Он и впрямь смолчал. Старался не замечать и не видеть.
— Ничего! Повзрослеют, перебесятся! Заимеют семьи, не до плясок станет. Все так-то! Наши, слава Богу, не пьют, не курят, все учатся. Грех жаловаться. А если немножко поозорничают, не беда, покуда молодые, кровь кипит… Но плохого ничего не позволяют, — уверяла жена, и Кузьма успокаивался.
Чем старше становились дети, тем больше с ними было забот. Но разрешала их жена. Она командовала всеми.
Лишь однажды услышал он разговор Насти с Егором.
— Нет, сынок! Нельзя тебе жениться на простухе! Ну кто она? Деревенская деваха из села, где ты был на практике! Она не сможет быть женой врача. Так и останется дояркой! Сам подумай, как станешь жить с полуграмотной бабой?
— Мам! Но я люблю ее!
— Таких Любовей у тебя в каждой деревне по сотне будет. Не спеши. Подумай. Но эта — не пара тебе! Я не приму в дом деревенщину!
— Это вы о чем? У меня невестка наметилась? — вышел из ванной Кузьма.

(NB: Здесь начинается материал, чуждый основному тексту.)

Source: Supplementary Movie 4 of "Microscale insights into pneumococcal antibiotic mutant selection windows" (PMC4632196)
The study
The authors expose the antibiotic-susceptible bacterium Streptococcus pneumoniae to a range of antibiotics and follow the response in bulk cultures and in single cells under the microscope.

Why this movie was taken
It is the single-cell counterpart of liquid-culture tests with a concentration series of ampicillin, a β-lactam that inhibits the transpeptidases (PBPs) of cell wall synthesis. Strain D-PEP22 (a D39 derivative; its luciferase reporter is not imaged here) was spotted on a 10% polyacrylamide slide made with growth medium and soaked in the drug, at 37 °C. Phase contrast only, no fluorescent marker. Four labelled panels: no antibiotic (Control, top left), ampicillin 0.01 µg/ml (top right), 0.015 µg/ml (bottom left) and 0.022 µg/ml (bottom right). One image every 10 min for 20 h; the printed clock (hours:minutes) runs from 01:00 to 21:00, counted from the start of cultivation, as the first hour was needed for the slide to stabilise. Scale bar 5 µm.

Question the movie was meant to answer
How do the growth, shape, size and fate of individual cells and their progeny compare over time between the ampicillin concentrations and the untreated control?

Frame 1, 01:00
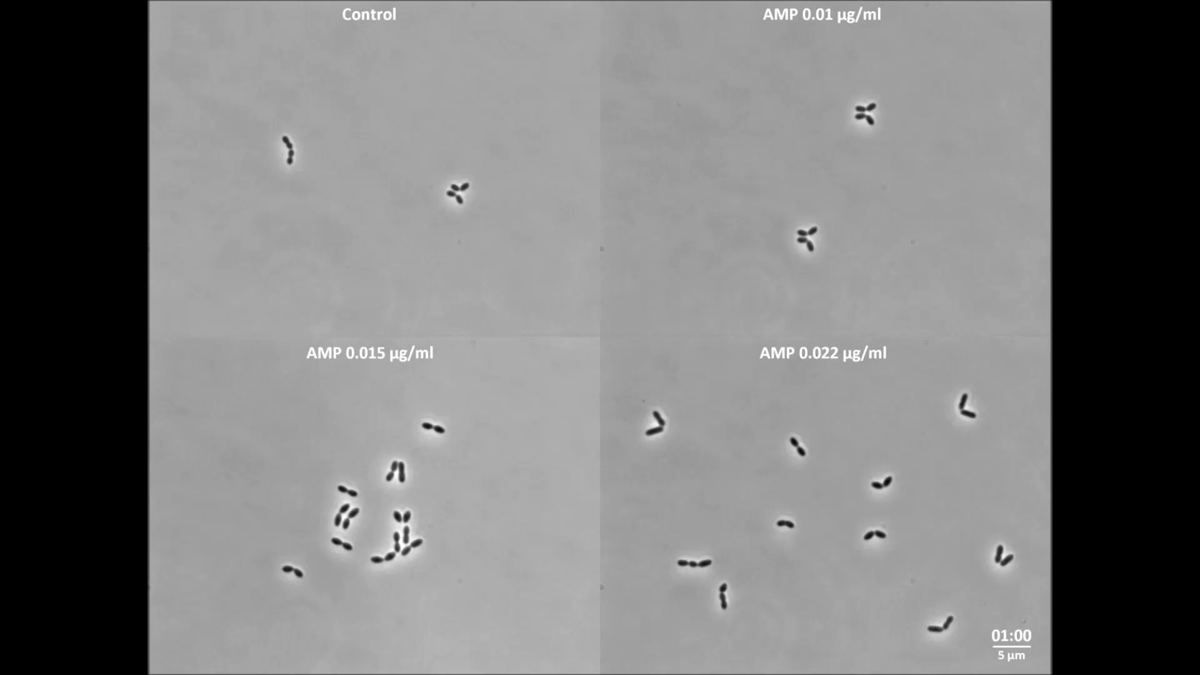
The pneumococci on each slide are ovococci, slightly elongated cells that divide across their long axis and often stay joined as pairs or short chains. In this species, new peptidoglycan is known to be inserted at midcell by two cooperating machineries: a septal one centred on PBP2x, which builds the cross-wall, and a peripheral one centred on PBP2b, which lengthens the cell. Ampicillin acylates the transpeptidase sites of PBPs, so partial inhibition could unbalance elongation and division, while stronger inhibition can lead to lysis, helped by the autolysin LytA. The series asks where growth gives way to deformation and death.

After the first hour, cells at every dose are still intact: all are uniformly phase-dark, meaning dense cytoplasm is retained, and I see no ghosts. The control holds one four-lobed chain and one cluster of four, and 0.01 µg/ml two similar clusters, probably each from one founding pair or chain. Constrictions show that cells are in the division cycle. At 0.022 µg/ml most are pairs, and several cells look longer and more rod-like than control cells. That may be an early division delay, but cell-cycle stage could also explain it. Founder numbers differ between panels, so lineages, not total cover, should be compared.

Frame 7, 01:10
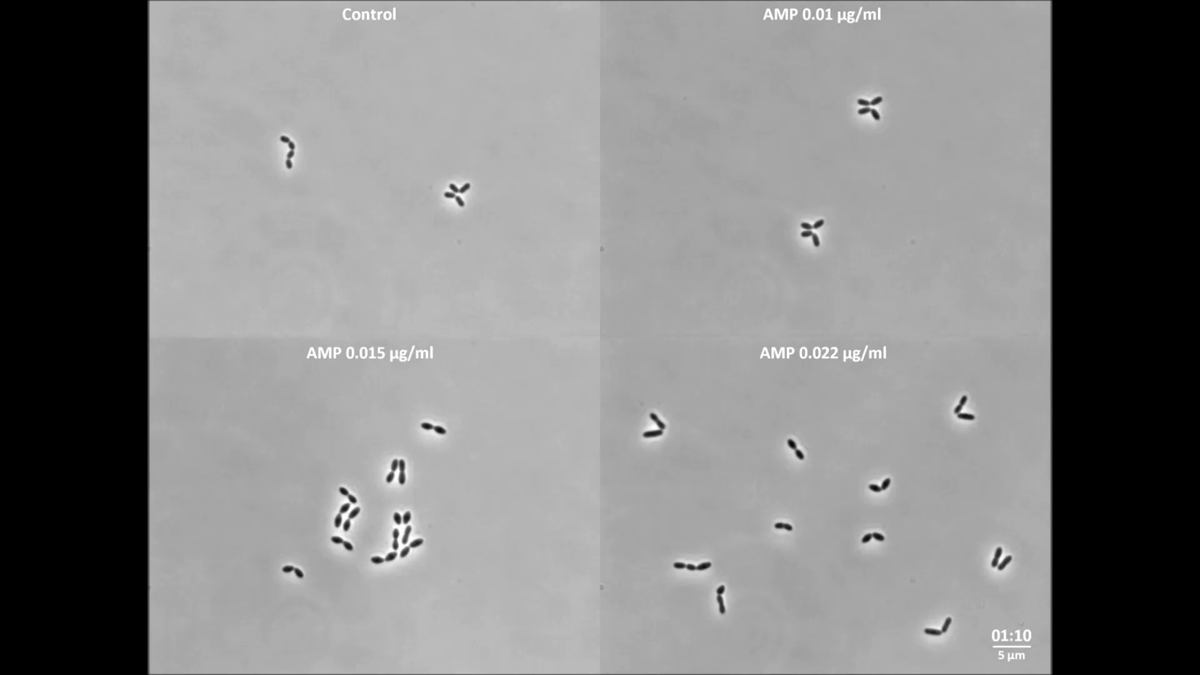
The untreated pneumococci keep growing and are completing division. The control chain has lengthened, its constrictions have deepened, and its four lobes now bend against one another like hinged links. Septal synthesis has probably nearly closed the cross-walls, while the daughters stay joined at narrow poles. This fits the earlier reading of the chain as cells in mid-cycle. In the neighbouring cluster of four, each cell is slightly longer, as expected from peripheral wall insertion at midcell.

Ampicillin has not visibly stopped growth at any dose. Cells at 0.01 µg/ml lengthen much like the control, and small gains are visible in some cells at 0.015 and 0.022 µg/ml. At the highest dose, one short curved cell now shows a clearer waist, so constriction can still proceed there. No cell has swollen, lost its phase-dark contents or lysed. Enough PBP activity probably remains for wall synthesis, but ten minutes is too short to compare growth rates or settle whether the rod-like cells are delayed in division.

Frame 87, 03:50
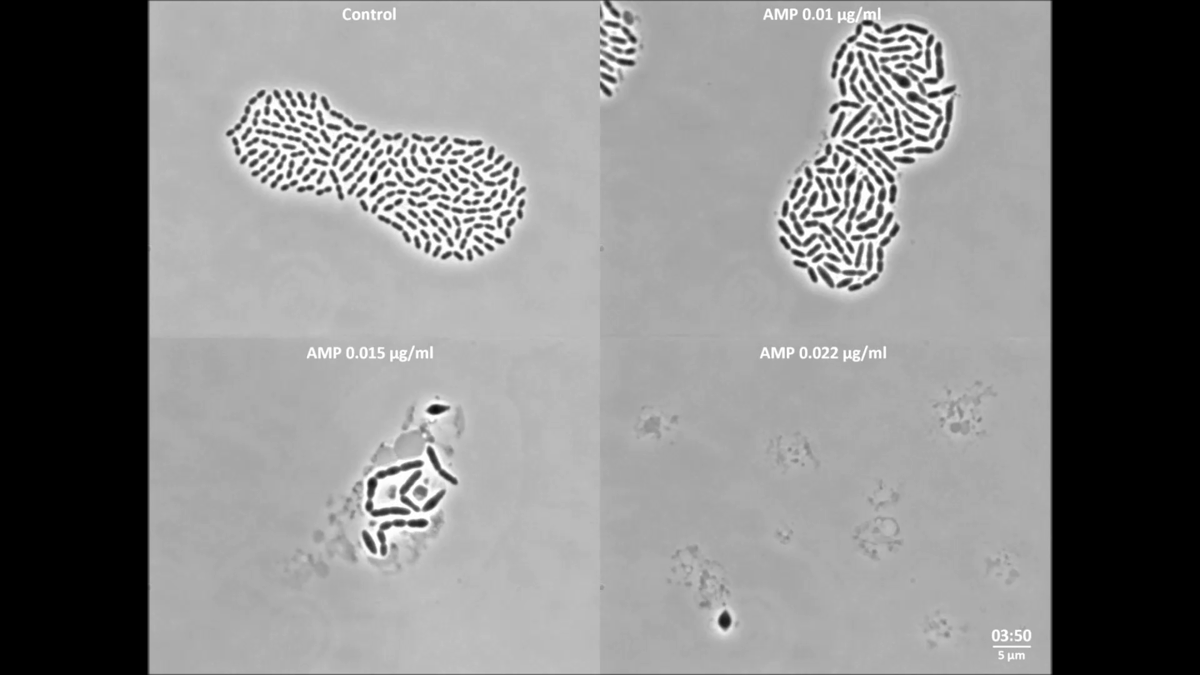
Ampicillin now separates the doses into growth, partial survival and near-total lysis. Untreated pneumococci multiplied from eight to roughly 250 short ovococci (median about 1.2 µm), doubling about every 35 minutes, and their two single-layer microcolonies merged. At 0.01 µg/ml, cell area grew as fast, about 26-fold, but went into fewer, longer cells (about 190, median 1.65 µm), with some swollen and a little debris. Elongation thus outpaces septation.

At 0.015 and 0.022 µg/ml, many cells bulged at midcell into lemon shapes by 01:40. Lysis began by 01:30 at 0.022 and by 01:40 at 0.015, leaving pale remnants; the first cell lost was still a straight rod, so bulging is not a required step. PBP2x depletion is known to give lemon-shaped cells (PMC3983041), so septal closure probably failed while wall insertion continued; LytA may finish the lysis. At 0.022, one swollen cell remains; a small pair that barely grew lysed after 03:00, so its slow growth only delayed death. My earlier inference of sufficient PBP activity at this dose did not hold.

At 0.015, survivors still lengthen as chains amid the debris, perhaps because cells differ in tolerance or dead-cell PBPs bind drug locally.

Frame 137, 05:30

— Какая еще невестка? Егор сам не на ногах! Институт надо закончить. Зачем раньше времени хомут на шею вешать? Успеет! Ему всего-то двадцать один год. Рано жениться. Пусть учится, взрослеет!
— По-моему, он давно взрослый! Уже всех девок на нашей улице обабил! Пора бы кобелю остепениться. В его годы уже можно семью заиметь. Мы поможем на ноги встать.
— Нет! Не позволю жениться на колхознице! Она загубит нашего сына! — закричала Настя.
— А мы чем лучше?
— Пусть сами простые, зато все дети с высшим образованием! Интеллигенция! Мы с тобой сколько сил в это вложили. Пусть из своего круга девушку найдет. Врача! Или учительницу!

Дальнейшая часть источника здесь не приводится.